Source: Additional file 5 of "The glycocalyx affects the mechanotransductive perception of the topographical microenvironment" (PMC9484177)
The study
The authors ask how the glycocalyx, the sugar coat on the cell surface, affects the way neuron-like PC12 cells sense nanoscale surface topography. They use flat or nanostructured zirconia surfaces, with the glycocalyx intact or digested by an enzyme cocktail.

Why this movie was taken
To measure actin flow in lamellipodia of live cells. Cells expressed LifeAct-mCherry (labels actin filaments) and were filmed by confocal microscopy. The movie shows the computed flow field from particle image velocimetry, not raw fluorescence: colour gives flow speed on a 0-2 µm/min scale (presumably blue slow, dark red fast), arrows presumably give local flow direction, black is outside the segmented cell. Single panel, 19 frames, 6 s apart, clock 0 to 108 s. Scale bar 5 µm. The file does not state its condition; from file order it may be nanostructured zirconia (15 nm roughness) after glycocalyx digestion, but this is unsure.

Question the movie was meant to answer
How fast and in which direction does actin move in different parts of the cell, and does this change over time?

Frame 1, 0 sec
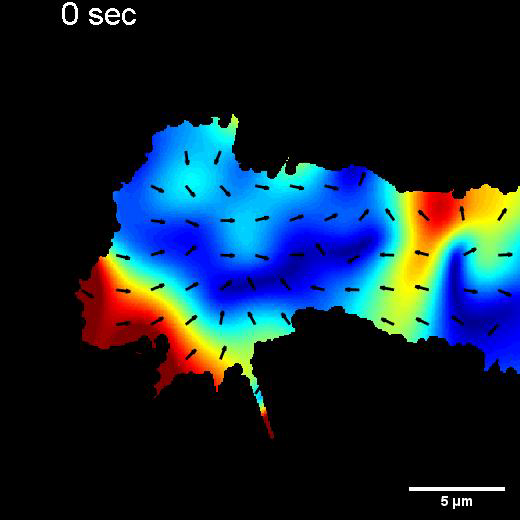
The PC12 cell is pulling actin inward from one corner of its spread end much faster than from the rest. In a lamellipodium, actin filaments polymerise against the edge membrane, and that push together with myosin II contraction drives the network rearward until it is disassembled. Integrin adhesions act as a clutch: where they grip actin, retrograde flow usually slows and traction reaches the substrate. The experiment asks whether nanotopography and the sugar coat, which affects how closely integrins approach the surface, change that grip. LifeAct reports filament motion here, not adhesion or force.

At this moment, actin in the corner bearing short spikes flows inward at or near the 2 µm/min ceiling, whereas the opposite lobe also flows inward but at only roughly 0.5-0.7 µm/min. Flow from both margins and from the neck toward the cell's other end converges on a nearly still central band, probably where the network is compressed and dismantled. The fast corner may have weakly engaged clutches, rapid polymerisation, or strong local contraction or retraction; one flow map cannot separate these. Actin in the neck also moves quickly, partly outward toward one side margin, so not all of the flow is retrograde. The thin filopodium-like process has too few pixels for reliable speeds.

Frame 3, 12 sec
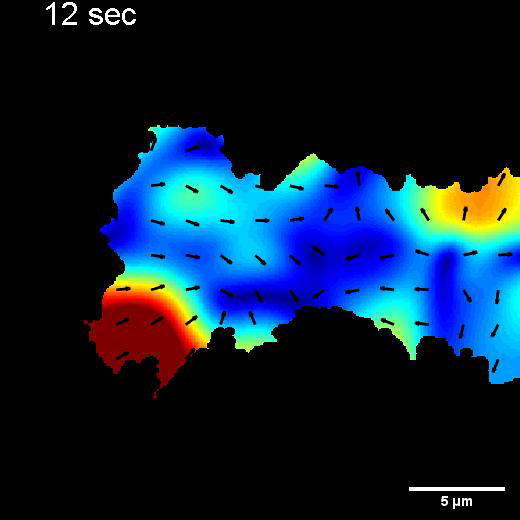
The corner's actin is still streaming inward, and more of its network now runs at or above the 2 µm/min ceiling, while the opposite lobe stays slow (locally about 0.9 µm/min at most). This persistent contrast within one cell suggests locally controlled polymerisation, contraction or clutch grip. The scale is saturated, so any further acceleration is hidden.

Actin-rich edge beside and below this corner has pulled back by 1-2 µm, and the thin process is no longer detected. Flow at 1-2 µm/min carries actin only 0.2-0.4 µm in 12 s, so transport alone cannot explain that loss; thin protrusions probably withdrew, depolymerised or left the focal plane, or LifeAct signal fell below the segmentation threshold.

In the neck, flow toward the still band slowed from roughly 1.3 to 0.6 µm/min, though outward flow at one side margin persists. Actin from the slow lobe now turns toward the shortened margin, shifting the convergence zone that way, as expected if opposing inward flow weakened.

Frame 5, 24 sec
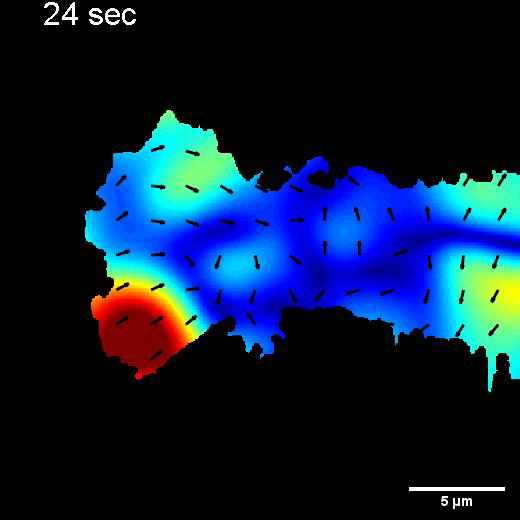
The slow lobe is now protruding, and actin at its tip has stopped flowing inward. At 18 s it moved forward into the advancing tip at about 0.7 µm/min, and by 24 s it runs mostly across the tip, while the lobe's core still flows inward, rising slightly to about 1 µm/min. The tip gained about 0.8 µm over two steps and the outward-facing flank roughly 0.7-1.7 µm, yet actin just inside that flank stayed slow at about 0.4-0.5 µm/min. Assembly there probably outpaces a weak retrograde flow. Faster polymerisation and firm clutch grip both remain possible, and brighter LifeAct crossing the segmentation threshold could mimic some of the advance.

The fast corner keeps withdrawing along one side, and its rim has dropped just below the 2 µm/min ceiling around a still saturated core. Its rapid inward flow may be easing, perhaps as local contraction wanes or adhesions re-engage.

Flow in the neck has reorganised: actin now moves apart from a nearly still midline, slowing to about 1 µm/min toward one side and rising to about 1.2 µm/min toward the other, where thin spikes have lengthened slightly. Contractile bundles along the margins could pull it sideways, but no myosin is labelled. With little of this flow still directed toward the lobes, convergence in the cell centre has weakened.

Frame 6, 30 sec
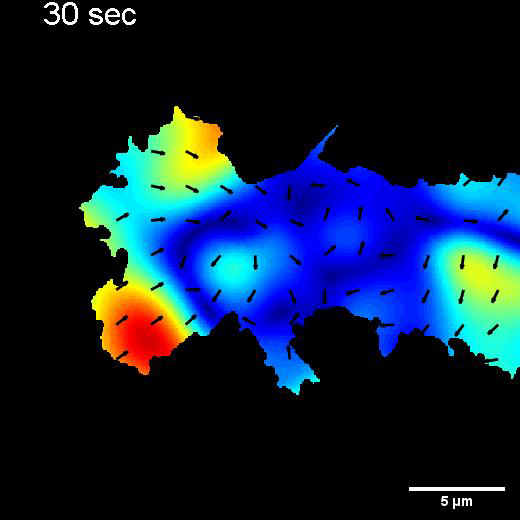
The cell's two ends are becoming more alike in actin flow. The fast corner's network has clearly slowed: none of it sits at the ceiling now, with its core near 1.8 µm/min and its rim around 1.3, and its edge has almost stopped withdrawing. This confirms the easing suspected earlier, and fits waning contraction or clutches regaining grip. Meanwhile, inward flow in the slow lobe has risen from about 1 to 1.3-1.5 µm/min near its tip, and its edge shows little consistent net advance, so retrograde flow probably now nearly balances assembly there.

Between them, a central patch of actin moves toward one side margin slightly faster, about 0.7 µm/min, leaving the still band wrapped around it. A process about 2 µm longer on that margin and a new spike opposite appeared within 6 s, too quickly for flow at these speeds to carry actin there; existing protrusions may have crossed the detection threshold. The neck's lengthened spikes did not persist, so that change was probably segmentation flicker.

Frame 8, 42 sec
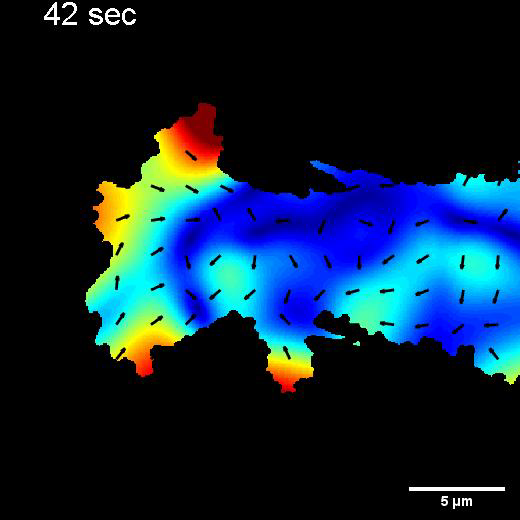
The fastest inward flow has switched sides. Actin in the formerly slow lobe passed about 1.8 µm/min by 36 s and now saturates at 2 µm/min near its tip, while the original fast corner has cooled to roughly 1.3-1.5, with only a small tip near 1.7. The growing similarity noted earlier was therefore a crossover, not a settling.

The lobe's outward-facing flank withdrew about 1.5 µm while its tip held position. Local contraction or slipping clutches now seem as likely as faster polymerisation, although flow alone (about 0.4 µm in 12 s) cannot account for that loss.

Actin in the side process sped up stepwise from about 0.5 to 1.7 µm/min inward at its nearly stationary tip, so assembly there may balance retrograde flow; narrow tips give less certain speeds.

The neck's sideways flow slowed from about 1.2 to 0.8 µm/min, while actin along the margin beside it accelerated to about 0.9 toward the spread end, strengthening convergence near the process base.

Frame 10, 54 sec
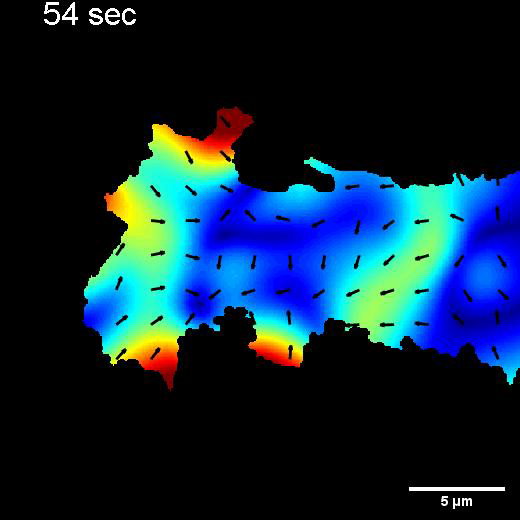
The cell's fast inward flow is no longer confined to one end. Actin in the original fast corner has sped up again over two successive steps, from about 1.7 µm/min to near the ceiling at a narrow tip, while the opposite lobe stays saturated. The crossover was therefore not a lasting exchange; each edge probably fluctuates in local assembly, contraction or clutch grip.

The lobe has narrowed, its tip shifting about 1.6 µm toward the neck. Capped speeds could hide some faster transport, but edge remodelling is likelier. The side process shortened by about 1.3 µm while its actin still flowed inward at about 1.7, so assembly no longer balances withdrawal there.

In the neck, actin now streams toward the spread end in a coherent diagonal band, its peak up from about 0.9 to 1.1 µm/min, while sideways flow beyond it faded. Central sideways flow also weakened, from about 0.8 to 0.5. Opposing streams thus converge more strongly on the slow centre, where actin is probably compressed or disassembled.

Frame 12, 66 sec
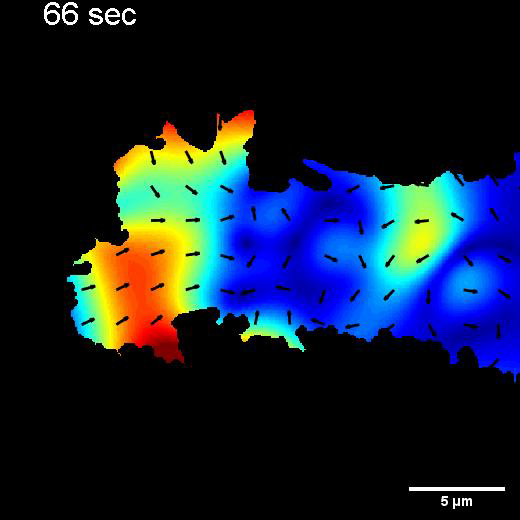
The original fast corner now drives inward flow through a broad area of its network instead of only at its tip. Interior speed rose stepwise from about 1.0 to 1.3 to 1.7 µm/min, with arrows aligned toward the slow centre. The corner's outward-facing edge also advanced about 0.8 µm or more in two steps, although its saturated tip shortened. As in the lobe earlier, assembly probably outpaces retrograde flow along that edge.

Actin at the advancing rim moves at only about 0.6 µm/min, slower than the network behind it. The network between them should therefore stretch unless filaments are added there. Contraction behind a rim still gripped by adhesions could explain this, but neither is labelled.

Meanwhile, peak flow in the opposite lobe eased from the ceiling to about 1.7 µm/min, supporting locally fluctuating control. The side process shortened further and slowed to about 1.2.

The neck's inward stream has shrunk toward one margin, peaking near 1.2, while actin along the other fell to about 0.5 or less, weakening convergence there.

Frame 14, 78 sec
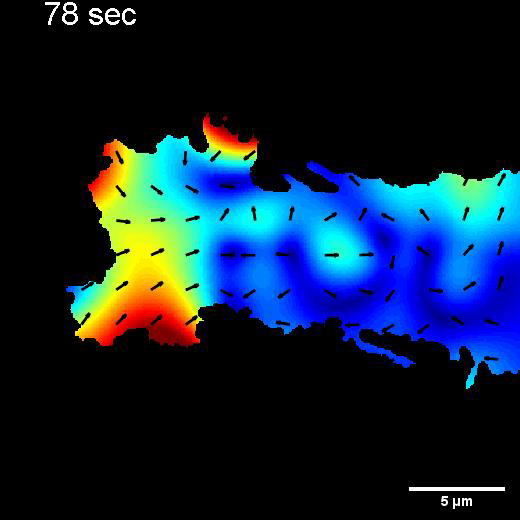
Actin in the original fast corner surged and then lost its breadth. By 72 s, flow at or near 2 µm/min had spread further into the interior, but at 78 s most of the interior had slowed to about 1.2-1.4, leaving saturated flow along one margin. This pulse-like rise and fall fits transient contraction or clutch release. The slow rim has mostly withdrawn or sped up, so the network stretching suggested at 66 s was brief.

The opposite lobe's outward flank, which withdrew earlier, advanced about 0.8 µm in each step while actin there reached roughly 1.7. At 72 s that actin ran mostly along the flank, and by 78 s it had turned partly inward. Assembly therefore had less retrograde flow to outpace than the speed alone suggests. Actin at the lobe's other tip returned to the ceiling but nearly stops about 2 µm behind it, suggesting compression or disassembly there.

The side process has merged into the margin. The neck's inward stream faded, and its actin now moves sideways at up to 1 µm/min. Central actin also parts, some moving neckward at about 0.7, so the centre is no longer a simple sink.

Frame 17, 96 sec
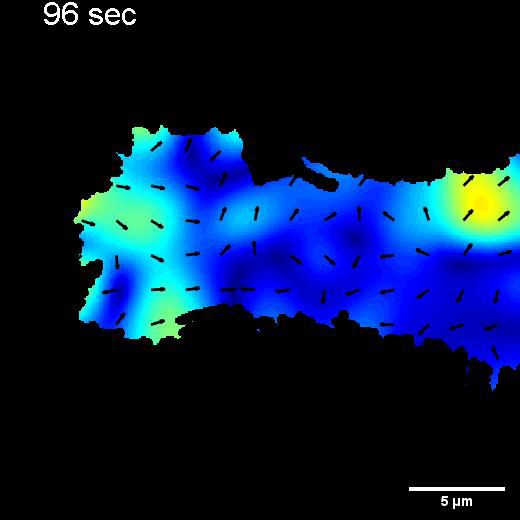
Actin flow has collapsed across the whole spread end, so this is a shared slowdown, unlike the earlier exchanges between its corners. Actin along the original fast corner's saturated margin slowed stepwise from 2 to about 1 µm/min, as did the lobe's outward flank (from roughly 1.8) and its far tip (from about 2 to 0.7). Elsewhere at the lobe's end, actin now moves outward toward the edge at about 0.6-0.7.

The edge responded differently from place to place. The concave edge between the corners filled in by 1-2 µm as flow behind it fell from about 1.2 to 0.7. This fits clutches regaining grip and converting assembly into advance; in other cells, new adhesions slow lamellipodial flow locally within seconds (PMC2535565). Yet the lobe's outward flank and the fast corner's rim withdrew by about 0.7-1.6 µm as they slowed. Weaker assembly could explain that: in growth cones, blocking actin turnover slows retrograde flow while the edge retracts (PMC3281045). Segmentation may contribute to either.

At the fast corner's rim, a nearly still patch grew until actin beyond it moved weakly outward, so retrograde flow locally stalled or reversed.

Central flow toward the neck faded from about 0.8 to 0.3 µm/min. The neck now holds the fastest stream, accelerating to about 1.3 toward one margin and away from the spread end. Most of that margin barely advances, so arriving actin is probably compressed, disassembled or carried on along the process.

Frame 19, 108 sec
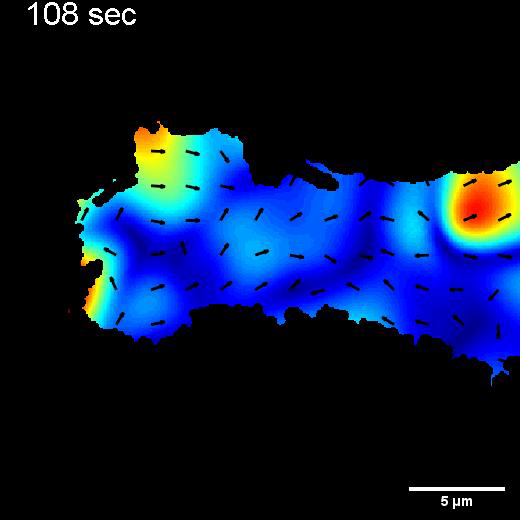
The shared slowdown did not last everywhere: the spread end has split into independently behaving regions again. Actin in the lobe turned from moving outward to moving inward across it, and sped up stepwise from about 1.0 to 1.6 µm/min at its tip and from below 0.8 to about 1.1 behind it. The lobe's outward flank withdrew by a further 1 µm or so, which fits renewed contraction or clutch slip there. The newly filled concave edge next to it held its place, with actin behind it still slow at about 0.4-0.7, so any grip regained there may have lasted. The outline registers almost no advance anywhere over these last 12 s, in this movie or the study's other three, so a missing protrusion means little here.

In the original fast corner, inward flow fell further, to about 0.5, while outward and edge-parallel flow at its rim rose from about 0.7 to a peak of 1.6. Actin may be sliding or being pulled along the edge, or pushing it forward undetected; speeds in such a thin strip are uncertain.

The neck stream reached about 1.75, still heading away from the spread end, while actin behind and beside it moves the opposite way at about 0.3-0.5. The network there must stretch, shear or gain filaments. Central actin now drifts neckward at about 0.5. Over 108 s, actin speed and direction thus fluctuate locally, with the pattern largely reshaped over some 20 s.

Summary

******************************

**Description of the task**
Find how many lines in the entries above have the string "parts" and report only that number.

**Answer to this problem**
2